Once again, it appears the oil and gas industries are putting profits ahead of public safety and the environment.
Red Slider, Sacramento
Alejo shows economic illiteracy
Re “Wage hike will lift families, won’t cost jobs” (Viewpoints, Dec. 30): My first job was making $3.35 per hour at a small mom-and-pop Greek gyros stand at a shopping mall. Within a couple of months, they liked my work, and gave me a raise of 10 cents.
I worked my way up to $3.75 about a year later when I left for college. I had no special skills when they hired me, but did have a willingness to work, and although it was a tiring and greasy job, it gave me experience.
Other jobs included pizza delivery for Domino’s and working in the college cafeteria and at Subway, so that in graduate school, I was able to land a job as assistant manager for a small pizza chain, which included health benefits.
The bottom line was, I was able to work my way up so that I could move beyond minimum wage.
This is why those jobs are there – to give experience, not to be a way of life. I wonder why Assemblyman Luis Alejo’s mother-in-law worked for 20 years at one minimum-wage job and eight years at another for only 10 cents more.

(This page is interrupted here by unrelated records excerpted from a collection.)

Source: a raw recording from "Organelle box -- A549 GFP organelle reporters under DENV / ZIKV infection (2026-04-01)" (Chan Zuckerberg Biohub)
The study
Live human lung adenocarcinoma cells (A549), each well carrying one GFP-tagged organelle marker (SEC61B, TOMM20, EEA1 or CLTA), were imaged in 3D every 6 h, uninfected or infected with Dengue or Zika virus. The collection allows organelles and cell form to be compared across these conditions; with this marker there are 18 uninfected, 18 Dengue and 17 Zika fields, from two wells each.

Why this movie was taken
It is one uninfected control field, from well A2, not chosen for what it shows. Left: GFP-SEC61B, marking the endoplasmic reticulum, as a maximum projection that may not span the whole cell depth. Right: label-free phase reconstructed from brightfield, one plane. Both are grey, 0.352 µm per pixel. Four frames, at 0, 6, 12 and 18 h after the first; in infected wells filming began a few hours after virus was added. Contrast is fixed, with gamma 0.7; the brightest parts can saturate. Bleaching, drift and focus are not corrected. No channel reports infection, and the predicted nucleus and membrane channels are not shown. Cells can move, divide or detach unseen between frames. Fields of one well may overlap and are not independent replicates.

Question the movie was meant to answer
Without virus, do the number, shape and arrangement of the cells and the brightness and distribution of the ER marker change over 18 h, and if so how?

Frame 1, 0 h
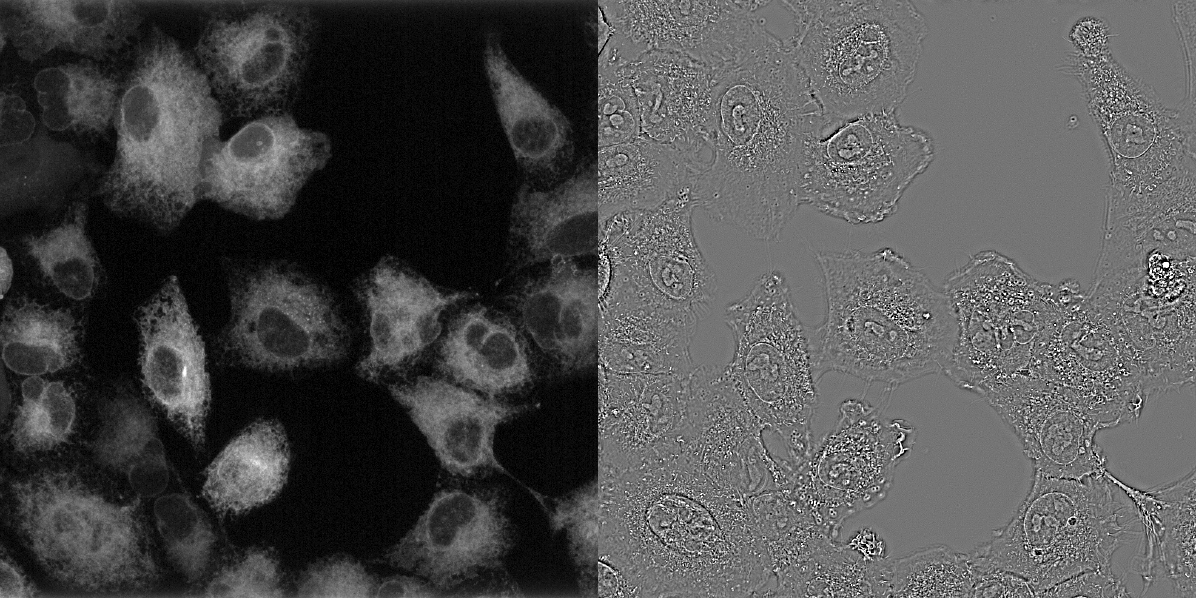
These A549 cells are lung epithelial tumour cells whose endoplasmic reticulum is a single membrane system, running from the nuclear envelope through dense perinuclear ER into a peripheral network. SEC61B is a subunit of the Sec61 translocon, through which new secretory and membrane proteins enter the ER, so its GFP tag outlines that membrane. Dengue and Zika viruses are known to build their replication sites from ER membrane. This uninfected field asks how much the ER and cells change through growth, movement and division alone.

At the start the cells are well spread and subconfluent, in loose groups with bare substrate between them. SEC61B rims dark nuclei, is densest around them and thins into a lacy mesh toward the edges. In the central cell, phase shows a thin margin extending beyond most of the ER signal. Ruffled edges and drawn-out tails suggest motility, though one time point cannot show it. Nuclei with visible nucleoli indicate interphase, and no clear mitotic figure is seen. Marker brightness differs between neighbours, probably through expression and cell thickness. One spindle-shaped cell has an intense streak beside its nucleus, perhaps folded or stacked ER, so local bright spots occur without virus. A few compact granular bodies may be dying cells or debris.

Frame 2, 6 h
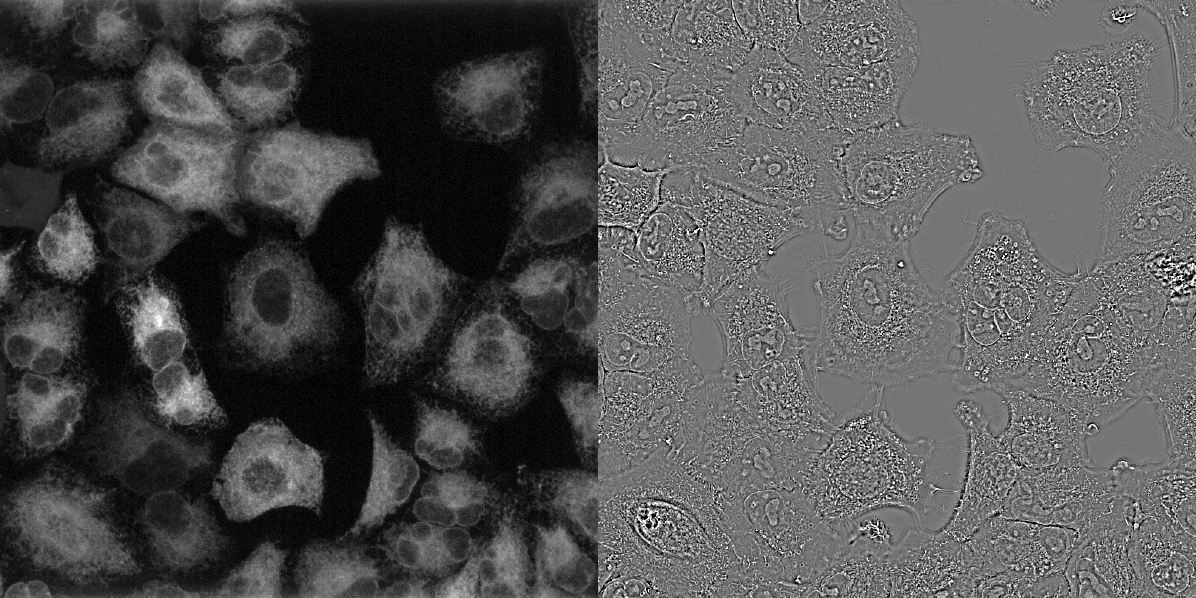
The population is growing: several cells have apparently divided unseen between frames. The clearest is the spindle-shaped cell, replaced by two abutting nuclei with dense SEC61B-marked ER on their outer sides. This mirror arrangement fits new daughters with re-formed nuclear envelopes, though it does not show whether cytokinesis is complete. A bright streak remains on one side, probably an ER fold that was inherited or re-formed, and a small round compartment in the other half may be a micronucleus. The large bright cell toward the upper left has likewise given way to two cells of similar marker level, and close pairs near the upper and lower edges suggest more divisions, but with 6 h gaps lineage is inferred. Bare substrate falls from about a quarter of the field to about 15%.

Other cells remodel without dividing. The central cell keeps its single nucleus and its ER area grows only slightly, but the ER, massed on one side of the nucleus at 0 h, now surrounds it. The compact bright cell below has spread by about a third, thinning its ER and lowering its projected signal; its nucleus now looks mottled without clear nucleoli, perhaps early prophase or only a change of focal plane. The tailed cell at upper right has lost its taper and moved, probably by rear retraction. ER brightness and layout therefore change with division and spreading alone, with no consistent field-wide shift.

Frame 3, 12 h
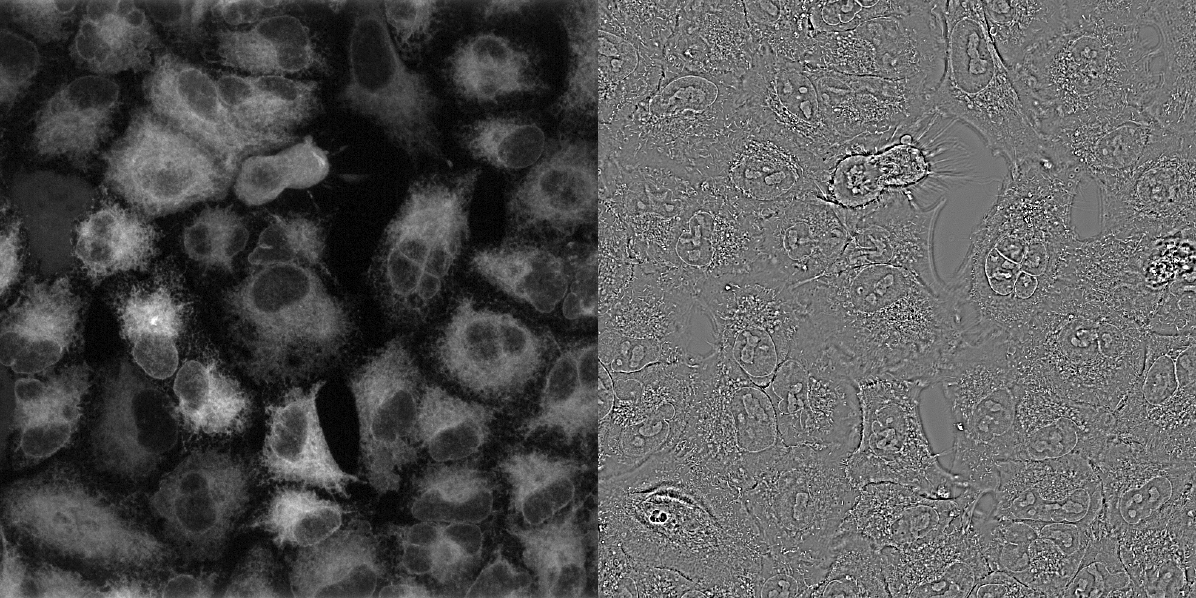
The population keeps proliferating and closes its gaps, leaving only slits of bare substrate. The two halves of the spindle-shaped cell are now separate cells, each with one nucleus and ER massed on its outer side, which supports the division inferred at 6 h; one retains the intense SEC61B streak. The bright cell below centre is replaced by two similarly bright cells, probably its daughters, suggesting that marker level is inherited. Two small, weakly marked cells now fill the gap above the central cell; they may be daughters of the dim cell that stood to its upper left at 6 h, or arrivals.

Above centre, a spread cell has apparently become a compact dumbbell, its retraction fibres still attached to the substrate. It may be rounding up or dividing, but its waist is still about 12 µm wide against lobes of roughly 15 µm and only one nucleus-like area is clear, so this is not late cytokinesis with a narrow bridge, and a contracting or detaching cell is not excluded.

The central cell's ER is again one-sided, now on the opposite side of the nucleus from 0 h, beside a neighbour with a creased nucleus. Farther right, SEC61B-lined partitions divide one cell's nuclear region into several compartments, as they did at 6 h: a multilobed or multinucleate state that arises without virus and has lasted at least one interval. ER remains reticular, with no uniform brightness change.

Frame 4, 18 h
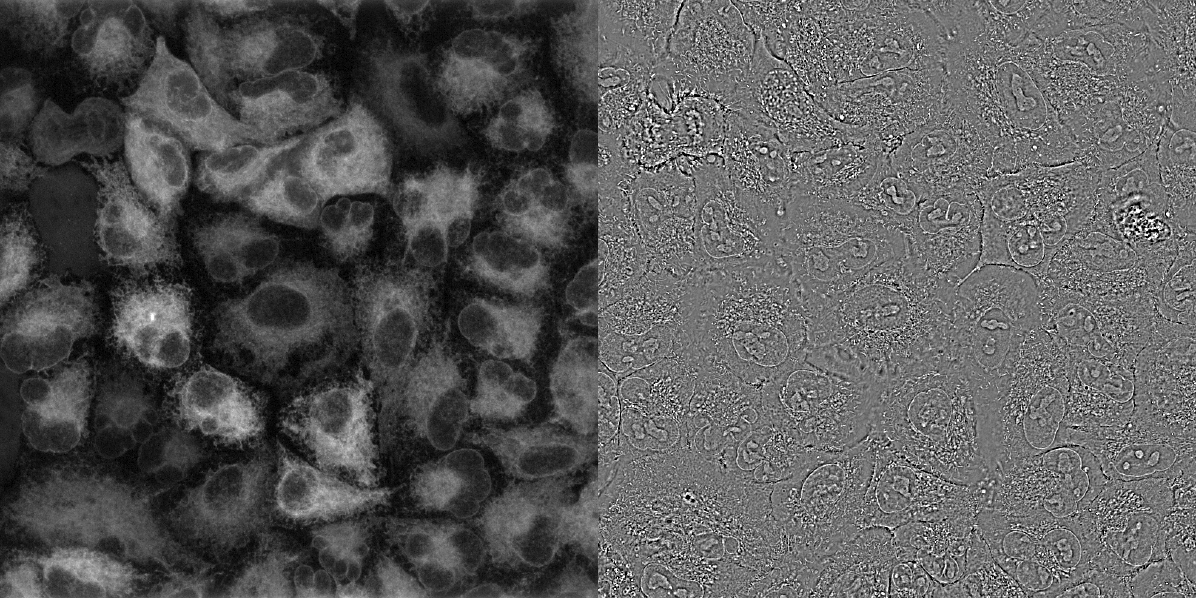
The uninfected cells now form a nearly continuous sheet: division adds cells, while neighbours spread and migrate into the last bare slits. The dumbbell has gone, and bright, well-spread cells occupy its site and the adjoining gap. Re-spreading, probably of daughters after mitosis, fits better than death, although neighbours could have moved in.

Toward the upper left, a dim, compact two-lobed cell is very probably caught in late anaphase or telophase. Phase shows two parallel, chromosome-like bands about 16 µm apart, one in each lobe, and SEC61B is depleted between them, as expected where the spindle midzone keeps ER out; ER lines at least one band, where an envelope may be re-forming. Without a DNA label this remains an inference. At the lower left, a dim cell with one large nucleus has given way to two dim cells, probably another division.

The central cell's ER again lies around most of its nucleus, so the 12 h asymmetry was reversible. In the multicompartment cell, probably the same one shifted slightly, rounded nuclear bodies now sit apart around an ER mass; whether they remain connected is unclear. The compartmented arrangement can therefore reorganise within 6 h. Lobed nuclei also occur elsewhere, perhaps from imperfect mitosis or crowding.

SEC61B stays reticular in most cells, and bright, dim and streaked cells persist. Over 18 h, growth and crowding rearrange ER without an obvious uniform brightness change.

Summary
These uninfected A549 cells grow from loose groups into a nearly continuous sheet, and their ER is reshaped as they divide, spread and move. SEC61B, a translocon subunit, outlines nuclear envelopes, dense perinuclear ER and a thinning peripheral mesh throughout. At 0 h bare substrate separates the groups. By 6 h close nuclear pairs suggest divisions, most clearly where the spindle-shaped cell stood, and the large bright cell toward the upper left has become two; by 12 h the spindle cell's two halves are separate cells with ER massed on their outer sides. Meanwhile, the bright cell below centre spreads by 6 h and is apparently replaced by two similarly bright cells at 12 h. A compact dumbbell with retraction fibres at 12 h has gone by 18 h, and spread cells occupy its site; it may have been a dividing or a contracting cell. The most direct sign of mitosis comes at 18 h, when a two-lobed cell holds two parallel chromosome-like bands with an ER-poor zone between them, very probably late anaphase or telophase. The central cell's ER lies on one side of its nucleus at 0 h, surrounds it at 6 h, masses on the opposite side at 12 h and lies around most of it at 18 h. Proliferation and spreading therefore close the gaps while the ER network is maintained.

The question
The movie answers this in large part. Cell number clearly rises: by eye, cells with an identifiable nucleus number about 25, 37, 45 and 46 at 0, 6, 12 and 18 h, so most of the rise is over by 12 h; division probably contributes most, with some immigration possible and edge cells uncertain. Bare substrate falls from about 27% of the field to 15%, 2% and essentially none, as tails and isolated cells give way to a crowded sheet. SEC61B stays perinuclear and reticular, while individual cells change brightness and ER layout. Total field signal rises by about 60% as the area with clear ER signal grows from about 49% to 83%, but mean signal within that area is nearly flat, so there is more ER-bearing area rather than brighter ER. Two other uninfected fields also lost bare substrate; their mean signal in covered area rose about 5% in one and fell about 14% in the other, so changes of that size occur without virus. Per-cell trends remain unmeasured, and projection, bleaching and focus limit them. Three fields cannot define the control range.

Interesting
1. The spindle-shaped cell's intense SEC61B streak apparently persists in only one daughter, becoming a compact spot by 18 h. It could be a stacked ER domain inherited unequally, or marker aggregation. Weak attraction between fluorescent tags on ER proteins, including Sec61, has been proposed to stack ER, although tag dimerisation does not explain calnexin-induced stacks [PMC2737311]. Persistence is fairly convincing; identity is uncertain. Minute-scale tracking, correlative electron microscopy and staining for endogenous ER proteins would test this.

2. Some nuclei are lobed or divided by SEC61B-lined partitions, most strikingly in the right-of-centre cell at 6 and 12 h, whose compartments then sit apart at 18 h. Lobed or multiple nuclei also occur in another uninfected field. They could reflect imperfect mitosis, envelope folding or crowding. The shapes are clear, their origin is not. DNA and lamin imaging in 3D, with lineage tracking at different densities, could separate these causes.

3. A very dim, smooth cell at the left edge persists from 0 to 18 h without an ER mesh. Phase shows its granular cytoplasm and a nucleus with nucleoli, so it is a cell in focus, yet its faint signal is about as strong over the nucleus as over the cytoplasm. A similar smooth, dim group appears in another field of the same well. These cells have probably lost or never carried tagged SEC61B, leaving autofluorescence or free GFP. Anti-GFP and endogenous SEC61B staining would tell; such cells should be left out of ER brightness comparisons.

During that time, did she not gain any skills to go after something better? If you work hard and are well-liked, there are options, and those should go beyond waiting for the government to take care of you.
Employers have only two choices when the government hikes the minimum wage: raise prices or hire fewer employees. Both of these options hurt the poor that Assemblyman Alejo claims to care about.
Jeff Randall, Antelope
Milk does bodies harm
Re “Greener cows can cut carbon emissions at dairies” (Viewpoints, Dec. 30): Making dairy operations greener by installing methane digesters overlooks three inconvenient facts about dairy products.

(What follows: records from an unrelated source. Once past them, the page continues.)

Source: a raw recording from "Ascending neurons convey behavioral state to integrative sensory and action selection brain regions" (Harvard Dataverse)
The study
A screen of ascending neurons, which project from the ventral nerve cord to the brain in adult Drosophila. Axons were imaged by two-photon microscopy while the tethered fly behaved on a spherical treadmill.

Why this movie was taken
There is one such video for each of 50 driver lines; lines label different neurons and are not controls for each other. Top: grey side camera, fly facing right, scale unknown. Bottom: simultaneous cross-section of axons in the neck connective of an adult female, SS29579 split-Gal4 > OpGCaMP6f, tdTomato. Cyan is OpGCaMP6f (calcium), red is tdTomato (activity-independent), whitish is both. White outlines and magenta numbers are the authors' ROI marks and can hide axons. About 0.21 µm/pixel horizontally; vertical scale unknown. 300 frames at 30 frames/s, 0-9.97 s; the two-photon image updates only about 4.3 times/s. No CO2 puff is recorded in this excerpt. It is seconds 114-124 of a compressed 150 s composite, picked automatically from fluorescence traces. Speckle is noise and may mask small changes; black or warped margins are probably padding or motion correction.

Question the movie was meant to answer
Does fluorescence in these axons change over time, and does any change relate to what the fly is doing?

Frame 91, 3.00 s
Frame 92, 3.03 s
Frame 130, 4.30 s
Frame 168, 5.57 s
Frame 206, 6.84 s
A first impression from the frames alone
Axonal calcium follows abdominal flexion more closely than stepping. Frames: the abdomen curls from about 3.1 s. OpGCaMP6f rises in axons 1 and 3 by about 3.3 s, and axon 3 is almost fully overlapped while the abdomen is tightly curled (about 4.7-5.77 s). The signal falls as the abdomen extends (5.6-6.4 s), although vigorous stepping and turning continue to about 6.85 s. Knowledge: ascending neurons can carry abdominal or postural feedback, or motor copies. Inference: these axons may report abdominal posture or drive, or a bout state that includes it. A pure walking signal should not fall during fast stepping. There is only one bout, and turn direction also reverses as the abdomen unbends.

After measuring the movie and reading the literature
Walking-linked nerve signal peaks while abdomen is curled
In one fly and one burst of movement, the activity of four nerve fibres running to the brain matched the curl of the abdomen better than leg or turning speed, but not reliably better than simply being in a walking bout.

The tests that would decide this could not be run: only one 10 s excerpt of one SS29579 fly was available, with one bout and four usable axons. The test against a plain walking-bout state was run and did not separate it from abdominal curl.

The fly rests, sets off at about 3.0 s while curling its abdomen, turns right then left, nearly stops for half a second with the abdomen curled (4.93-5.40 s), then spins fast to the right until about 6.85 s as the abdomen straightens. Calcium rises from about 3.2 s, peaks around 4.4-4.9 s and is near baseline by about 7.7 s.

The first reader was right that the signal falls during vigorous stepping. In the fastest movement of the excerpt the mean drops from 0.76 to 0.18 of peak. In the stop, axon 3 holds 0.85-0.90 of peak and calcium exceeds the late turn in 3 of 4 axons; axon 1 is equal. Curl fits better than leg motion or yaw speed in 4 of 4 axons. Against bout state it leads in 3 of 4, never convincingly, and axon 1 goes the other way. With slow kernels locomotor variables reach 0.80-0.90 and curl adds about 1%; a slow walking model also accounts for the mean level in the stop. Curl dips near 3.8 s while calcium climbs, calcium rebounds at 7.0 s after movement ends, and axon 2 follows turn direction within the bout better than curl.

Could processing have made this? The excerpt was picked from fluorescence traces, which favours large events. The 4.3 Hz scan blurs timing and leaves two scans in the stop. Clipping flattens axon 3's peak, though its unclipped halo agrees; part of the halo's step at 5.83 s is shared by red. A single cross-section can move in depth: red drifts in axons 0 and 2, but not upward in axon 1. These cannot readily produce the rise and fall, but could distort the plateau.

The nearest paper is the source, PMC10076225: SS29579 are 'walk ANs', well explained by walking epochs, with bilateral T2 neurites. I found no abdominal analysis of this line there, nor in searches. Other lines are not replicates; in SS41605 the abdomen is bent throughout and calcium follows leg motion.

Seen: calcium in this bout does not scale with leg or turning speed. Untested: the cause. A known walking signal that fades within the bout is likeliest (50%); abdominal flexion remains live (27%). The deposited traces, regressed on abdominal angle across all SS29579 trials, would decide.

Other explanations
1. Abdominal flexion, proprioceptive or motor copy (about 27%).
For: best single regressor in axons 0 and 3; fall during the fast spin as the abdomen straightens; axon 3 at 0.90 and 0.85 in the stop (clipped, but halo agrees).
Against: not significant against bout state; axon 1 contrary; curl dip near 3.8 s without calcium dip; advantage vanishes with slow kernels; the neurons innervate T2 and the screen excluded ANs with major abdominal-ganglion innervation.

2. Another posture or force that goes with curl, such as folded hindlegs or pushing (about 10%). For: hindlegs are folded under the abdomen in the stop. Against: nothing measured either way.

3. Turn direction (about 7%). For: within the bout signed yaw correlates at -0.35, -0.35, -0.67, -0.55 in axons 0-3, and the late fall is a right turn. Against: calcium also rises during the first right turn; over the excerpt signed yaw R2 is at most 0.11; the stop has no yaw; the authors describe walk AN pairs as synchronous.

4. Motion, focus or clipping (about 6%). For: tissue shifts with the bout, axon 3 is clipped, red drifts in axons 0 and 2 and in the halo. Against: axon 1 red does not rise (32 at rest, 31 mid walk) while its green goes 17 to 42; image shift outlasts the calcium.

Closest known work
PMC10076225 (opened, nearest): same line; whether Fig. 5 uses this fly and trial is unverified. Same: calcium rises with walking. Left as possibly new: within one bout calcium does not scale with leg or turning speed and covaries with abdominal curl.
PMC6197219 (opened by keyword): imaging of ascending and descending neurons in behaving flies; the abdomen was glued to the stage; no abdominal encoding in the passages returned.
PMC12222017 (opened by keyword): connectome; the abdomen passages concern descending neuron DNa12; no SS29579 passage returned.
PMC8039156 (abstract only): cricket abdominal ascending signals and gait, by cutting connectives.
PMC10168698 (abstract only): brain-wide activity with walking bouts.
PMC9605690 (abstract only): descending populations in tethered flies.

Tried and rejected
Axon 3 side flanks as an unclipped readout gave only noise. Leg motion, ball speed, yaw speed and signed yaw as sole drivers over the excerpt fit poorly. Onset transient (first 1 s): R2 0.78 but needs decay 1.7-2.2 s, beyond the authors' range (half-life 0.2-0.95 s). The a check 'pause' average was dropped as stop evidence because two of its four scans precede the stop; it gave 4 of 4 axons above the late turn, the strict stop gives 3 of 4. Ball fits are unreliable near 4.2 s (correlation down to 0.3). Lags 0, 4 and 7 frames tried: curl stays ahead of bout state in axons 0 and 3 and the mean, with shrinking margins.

Dairy products can increase risk of breast, prostate and ovarian cancer. Production of dairy products is water-intensive. And, as the article observes, methane is an environmentally harmful byproduct.
Don’t buy dairy and protect yourself, your family, and the environment.
Ken Newman, Sacramento
Refuse vasectomies too?
Re “Birth-control surgery refused; ACLU sues” (Page 4A, Dec. 30): Thank you for informing us that some of our own local hospitals here in California are refusing to do basic tubal ligations for women who choose to have them. Incredible, in 2015 in California.
If certain religious individuals and organizations believe they have the right to control women’s health, I wonder if they also refuse to do vasectomies for men who want them, since those also contribute to missed opportunities to procreate.
Do these people know the dangers and difficulties of being pregnant, not to mention individual choice and common sense?